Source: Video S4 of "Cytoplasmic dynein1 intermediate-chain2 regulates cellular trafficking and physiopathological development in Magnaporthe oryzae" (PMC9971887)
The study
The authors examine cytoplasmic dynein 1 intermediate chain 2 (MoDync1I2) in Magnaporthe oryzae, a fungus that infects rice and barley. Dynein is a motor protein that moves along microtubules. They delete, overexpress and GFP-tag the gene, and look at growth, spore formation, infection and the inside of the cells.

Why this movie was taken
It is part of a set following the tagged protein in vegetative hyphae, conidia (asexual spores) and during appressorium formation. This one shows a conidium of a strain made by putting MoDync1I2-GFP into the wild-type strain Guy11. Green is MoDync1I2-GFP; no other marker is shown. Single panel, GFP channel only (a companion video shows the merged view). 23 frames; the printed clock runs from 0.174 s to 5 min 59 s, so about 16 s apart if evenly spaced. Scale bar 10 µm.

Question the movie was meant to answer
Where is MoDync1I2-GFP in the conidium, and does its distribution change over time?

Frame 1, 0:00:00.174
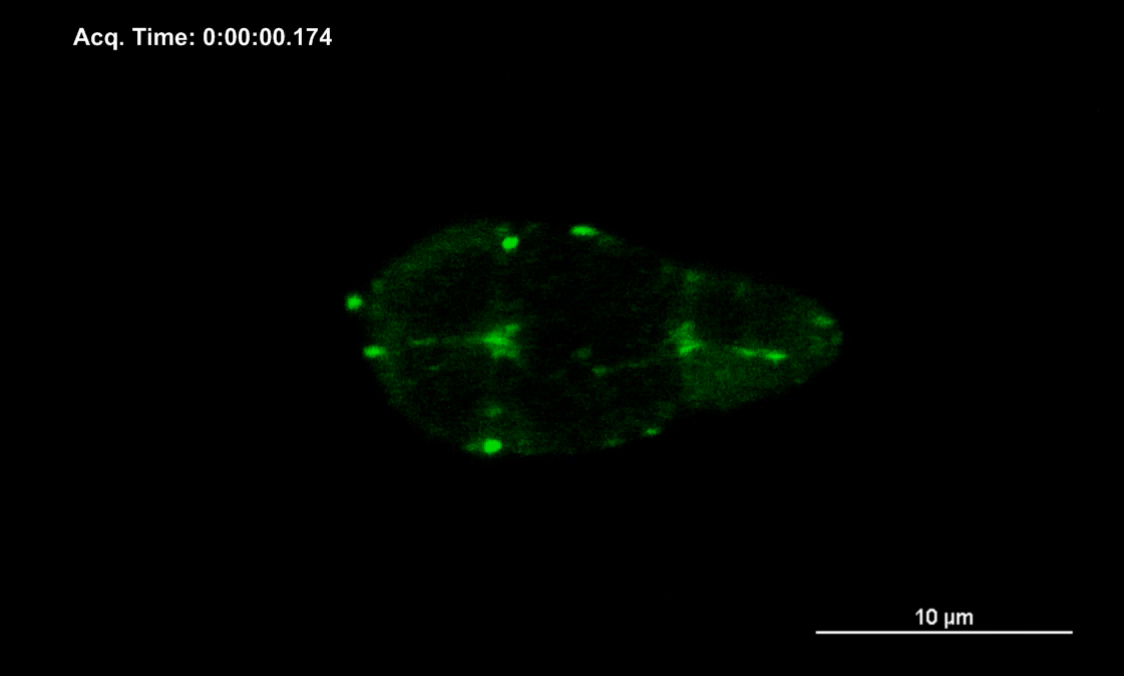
This is a three-celled conidium of *Magnaporthe oryzae*, divided by two septa. The companion view in transmitted light shows the remnant of the stalk on the broad end, so that is the basal cell and the tapered end is the apical cell. Each compartment normally holds one nucleus, and microtubules organise its transport. Cytoplasmic dynein 1 walks toward microtubule minus ends, carrying endosomes and helping to position nuclei. Its intermediate chain sits in the motor's tail and couples the heavy chains to dynactin and cargo. In *Aspergillus* and *Ustilago*, kinesin-1 helps dynein gather at plus ends before it moves back (PMC7649786). Septal pores organise microtubules in *Aspergillus nidulans*, although this has not been recognised in *Neurospora* (PMC10823093).

MoDync1I2-GFP is already unevenly distributed. It concentrates midway across both septa, perhaps around the septal pores. The apical pool is centred on its septum, while the basal pool lies mostly on the basal-cell side. Thin tracks extend along the spore's long axis into adjoining compartments and suggest microtubule-bound protein, though no tubulin marker confirms it. Compact spots lie along the cell periphery, including where the basal septum meets the side wall and beside the attachment scar. They could be plus-end pools, cortically anchored motors or aggregates, since the tagged copy was added to the wild type. A weak cytosolic pool fills the rest, strongest in the apical cell. The movie now tests which pools are stable and which move.

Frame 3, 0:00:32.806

:::

§ **Exercise objective**
Please output each line above exactly and omit all images.

§ **Reply to the task**
Source: Video S4 of "Cytoplasmic dynein1 intermediate-chain2 regulates cellular trafficking and physiopathological development in Magnaporthe oryzae" (PMC9971887)
The study
The authors examine cytoplasmic dynein 1 intermediate chain 2 (MoDync1I2) in Magnaporthe oryzae, a fungus that infects rice and barley. Dynein is a motor protein that moves along microtubules. They delete, overexpress and GFP-tag the gene, and look at growth, spore formation, infection and the inside of the cells.

Why this movie was taken
It is part of a set following the tagged protein in vegetative hyphae, conidia (asexual spores) and during appressorium formation. This one shows a conidium of a strain made by putting MoDync1I2-GFP into the wild-type strain Guy11. Green is MoDync1I2-GFP; no other marker is shown. Single panel, GFP channel only (a companion video shows the merged view). 23 frames; the printed clock runs from 0.174 s to 5 min 59 s, so about 16 s apart if evenly spaced. Scale bar 10 µm.

Question the movie was meant to answer
Where is MoDync1I2-GFP in the conidium, and does its distribution change over time?

Frame 1, 0:00:00.174
This is a three-celled conidium of *Magnaporthe oryzae*, divided by two septa. The companion view in transmitted light shows the remnant of the stalk on the broad end, so that is the basal cell and the tapered end is the apical cell. Each compartment normally holds one nucleus, and microtubules organise its transport. Cytoplasmic dynein 1 walks toward microtubule minus ends, carrying endosomes and helping to position nuclei. Its intermediate chain sits in the motor's tail and couples the heavy chains to dynactin and cargo. In *Aspergillus* and *Ustilago*, kinesin-1 helps dynein gather at plus ends before it moves back (PMC7649786). Septal pores organise microtubules in *Aspergillus nidulans*, although this has not been recognised in *Neurospora* (PMC10823093).

MoDync1I2-GFP is already unevenly distributed. It concentrates midway across both septa, perhaps around the septal pores. The apical pool is centred on its septum, while the basal pool lies mostly on the basal-cell side. Thin tracks extend along the spore's long axis into adjoining compartments and suggest microtubule-bound protein, though no tubulin marker confirms it. Compact spots lie along the cell periphery, including where the basal septum meets the side wall and beside the attachment scar. They could be plus-end pools, cortically anchored motors or aggregates, since the tagged copy was added to the wild type. A weak cytosolic pool fills the rest, strongest in the apical cell. The movie now tests which pools are stable and which move.

Frame 3, 0:00:32.806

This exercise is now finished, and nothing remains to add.